▸ WORK REQUEST
Within the records below is a range that opens at the line with "The authors make" and closes at the line with "Question the movie was meant to answer". Return that range word for word, both ends included, and only that range.

▸ Records from a data collection
★ ★ ★ ★

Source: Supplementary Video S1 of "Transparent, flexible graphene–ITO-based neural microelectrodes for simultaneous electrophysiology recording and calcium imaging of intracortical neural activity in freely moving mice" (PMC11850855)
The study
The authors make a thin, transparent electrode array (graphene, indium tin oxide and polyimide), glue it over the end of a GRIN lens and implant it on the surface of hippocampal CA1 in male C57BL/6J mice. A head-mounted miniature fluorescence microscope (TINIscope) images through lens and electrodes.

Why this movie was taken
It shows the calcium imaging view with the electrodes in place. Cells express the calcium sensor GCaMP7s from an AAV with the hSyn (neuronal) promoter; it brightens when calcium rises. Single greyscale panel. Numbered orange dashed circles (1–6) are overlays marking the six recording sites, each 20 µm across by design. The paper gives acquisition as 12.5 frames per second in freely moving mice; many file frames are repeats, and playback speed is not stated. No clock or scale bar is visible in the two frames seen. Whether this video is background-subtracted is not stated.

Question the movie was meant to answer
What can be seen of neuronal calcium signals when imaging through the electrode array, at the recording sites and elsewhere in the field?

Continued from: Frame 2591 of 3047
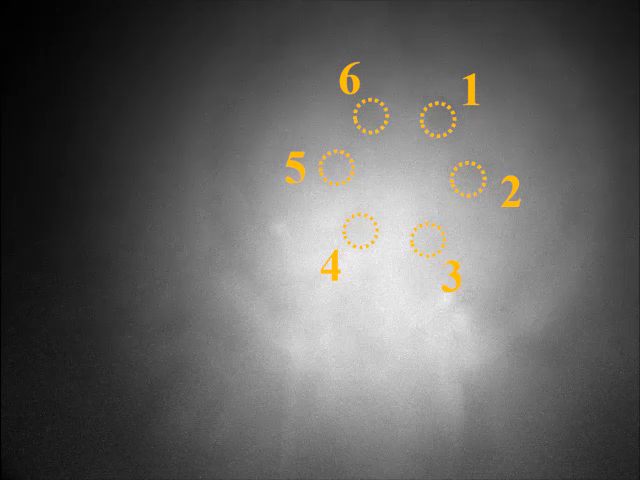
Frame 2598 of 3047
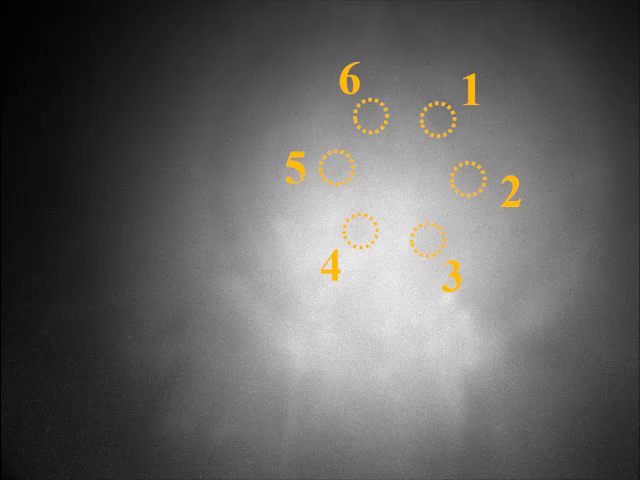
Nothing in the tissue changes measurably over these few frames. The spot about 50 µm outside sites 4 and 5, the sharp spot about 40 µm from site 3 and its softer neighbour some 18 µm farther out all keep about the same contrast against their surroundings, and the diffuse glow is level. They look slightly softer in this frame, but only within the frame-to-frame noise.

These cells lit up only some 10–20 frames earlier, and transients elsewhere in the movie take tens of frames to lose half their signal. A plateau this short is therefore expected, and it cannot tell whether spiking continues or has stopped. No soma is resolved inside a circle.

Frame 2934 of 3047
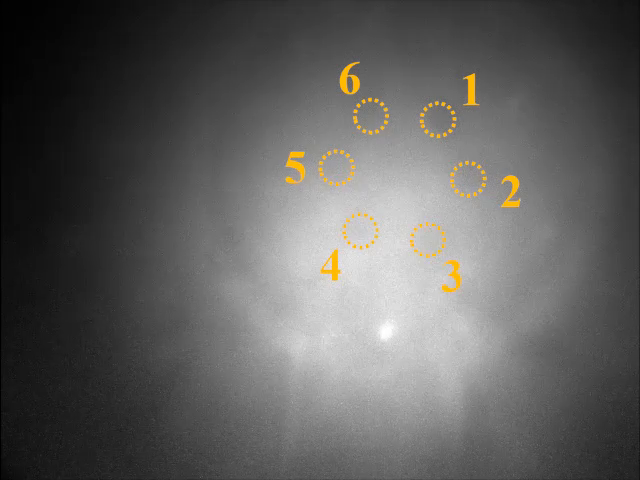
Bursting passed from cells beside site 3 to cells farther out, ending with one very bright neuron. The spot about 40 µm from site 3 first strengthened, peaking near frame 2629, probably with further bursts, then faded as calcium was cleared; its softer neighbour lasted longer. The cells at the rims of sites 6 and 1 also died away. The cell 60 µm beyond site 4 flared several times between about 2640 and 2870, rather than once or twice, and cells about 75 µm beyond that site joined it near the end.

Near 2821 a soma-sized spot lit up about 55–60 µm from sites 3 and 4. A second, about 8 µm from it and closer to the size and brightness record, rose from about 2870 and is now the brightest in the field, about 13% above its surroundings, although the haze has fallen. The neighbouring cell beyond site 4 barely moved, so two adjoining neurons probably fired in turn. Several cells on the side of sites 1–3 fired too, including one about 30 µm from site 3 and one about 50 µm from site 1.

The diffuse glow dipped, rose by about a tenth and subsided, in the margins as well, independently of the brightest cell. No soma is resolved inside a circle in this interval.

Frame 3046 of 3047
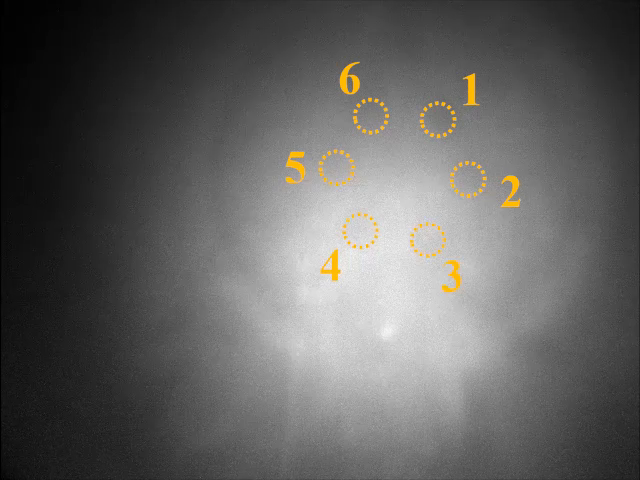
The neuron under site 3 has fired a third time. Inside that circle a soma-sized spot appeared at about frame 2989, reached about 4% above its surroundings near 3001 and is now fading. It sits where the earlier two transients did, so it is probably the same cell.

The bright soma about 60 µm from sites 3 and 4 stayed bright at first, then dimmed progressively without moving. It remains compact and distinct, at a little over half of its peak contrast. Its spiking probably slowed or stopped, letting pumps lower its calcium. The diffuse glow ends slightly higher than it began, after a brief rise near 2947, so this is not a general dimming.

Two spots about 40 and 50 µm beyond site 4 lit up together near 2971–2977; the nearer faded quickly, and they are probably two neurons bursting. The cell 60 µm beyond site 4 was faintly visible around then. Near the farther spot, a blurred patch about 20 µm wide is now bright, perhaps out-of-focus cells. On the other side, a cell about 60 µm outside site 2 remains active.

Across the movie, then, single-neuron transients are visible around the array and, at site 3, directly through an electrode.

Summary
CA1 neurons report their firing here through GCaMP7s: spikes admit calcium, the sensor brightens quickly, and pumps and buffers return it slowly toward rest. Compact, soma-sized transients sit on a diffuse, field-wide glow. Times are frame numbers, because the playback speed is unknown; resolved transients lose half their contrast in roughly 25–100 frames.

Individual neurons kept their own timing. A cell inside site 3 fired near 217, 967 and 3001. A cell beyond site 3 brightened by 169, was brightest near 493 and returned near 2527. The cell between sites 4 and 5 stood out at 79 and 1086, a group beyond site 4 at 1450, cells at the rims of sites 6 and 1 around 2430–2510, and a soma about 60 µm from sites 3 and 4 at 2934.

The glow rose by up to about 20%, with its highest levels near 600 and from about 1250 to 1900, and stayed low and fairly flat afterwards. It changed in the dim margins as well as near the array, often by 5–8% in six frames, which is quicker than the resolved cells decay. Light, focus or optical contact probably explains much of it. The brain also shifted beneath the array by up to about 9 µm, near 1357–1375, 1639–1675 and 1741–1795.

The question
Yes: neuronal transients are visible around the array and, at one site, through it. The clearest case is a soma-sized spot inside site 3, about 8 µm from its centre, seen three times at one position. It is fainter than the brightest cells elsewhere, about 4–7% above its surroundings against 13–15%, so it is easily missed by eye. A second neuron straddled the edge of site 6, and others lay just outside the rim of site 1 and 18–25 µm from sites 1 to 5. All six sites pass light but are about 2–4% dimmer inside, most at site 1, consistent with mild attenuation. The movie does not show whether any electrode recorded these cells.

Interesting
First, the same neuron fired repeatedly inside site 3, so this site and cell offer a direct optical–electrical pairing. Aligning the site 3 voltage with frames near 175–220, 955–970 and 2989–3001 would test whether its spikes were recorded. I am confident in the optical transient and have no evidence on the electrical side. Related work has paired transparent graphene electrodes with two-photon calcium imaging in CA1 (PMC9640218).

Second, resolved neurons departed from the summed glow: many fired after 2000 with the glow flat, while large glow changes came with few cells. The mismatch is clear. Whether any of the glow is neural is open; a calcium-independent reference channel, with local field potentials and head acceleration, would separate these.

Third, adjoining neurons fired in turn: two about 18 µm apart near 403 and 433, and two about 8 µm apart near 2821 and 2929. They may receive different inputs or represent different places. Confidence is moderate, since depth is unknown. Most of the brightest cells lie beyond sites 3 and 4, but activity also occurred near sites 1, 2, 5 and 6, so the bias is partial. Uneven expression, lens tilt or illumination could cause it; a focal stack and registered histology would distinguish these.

★ ★ ★ ★

▸ PROBLEM SOLUTION
The authors make a thin, transparent electrode array (graphene, indium tin oxide and polyimide), glue it over the end of a GRIN lens and implant it on the surface of hippocampal CA1 in male C57BL/6J mice. A head-mounted miniature fluorescence microscope (TINIscope) images through lens and electrodes.

Why this movie was taken
It shows the calcium imaging view with the electrodes in place. Cells express the calcium sensor GCaMP7s from an AAV with the hSyn (neuronal) promoter; it brightens when calcium rises. Single greyscale panel. Numbered orange dashed circles (1–6) are overlays marking the six recording sites, each 20 µm across by design. The paper gives acquisition as 12.5 frames per second in freely moving mice; many file frames are repeats, and playback speed is not stated. No clock or scale bar is visible in the two frames seen. Whether this video is background-subtracted is not stated.

Question the movie was meant to answer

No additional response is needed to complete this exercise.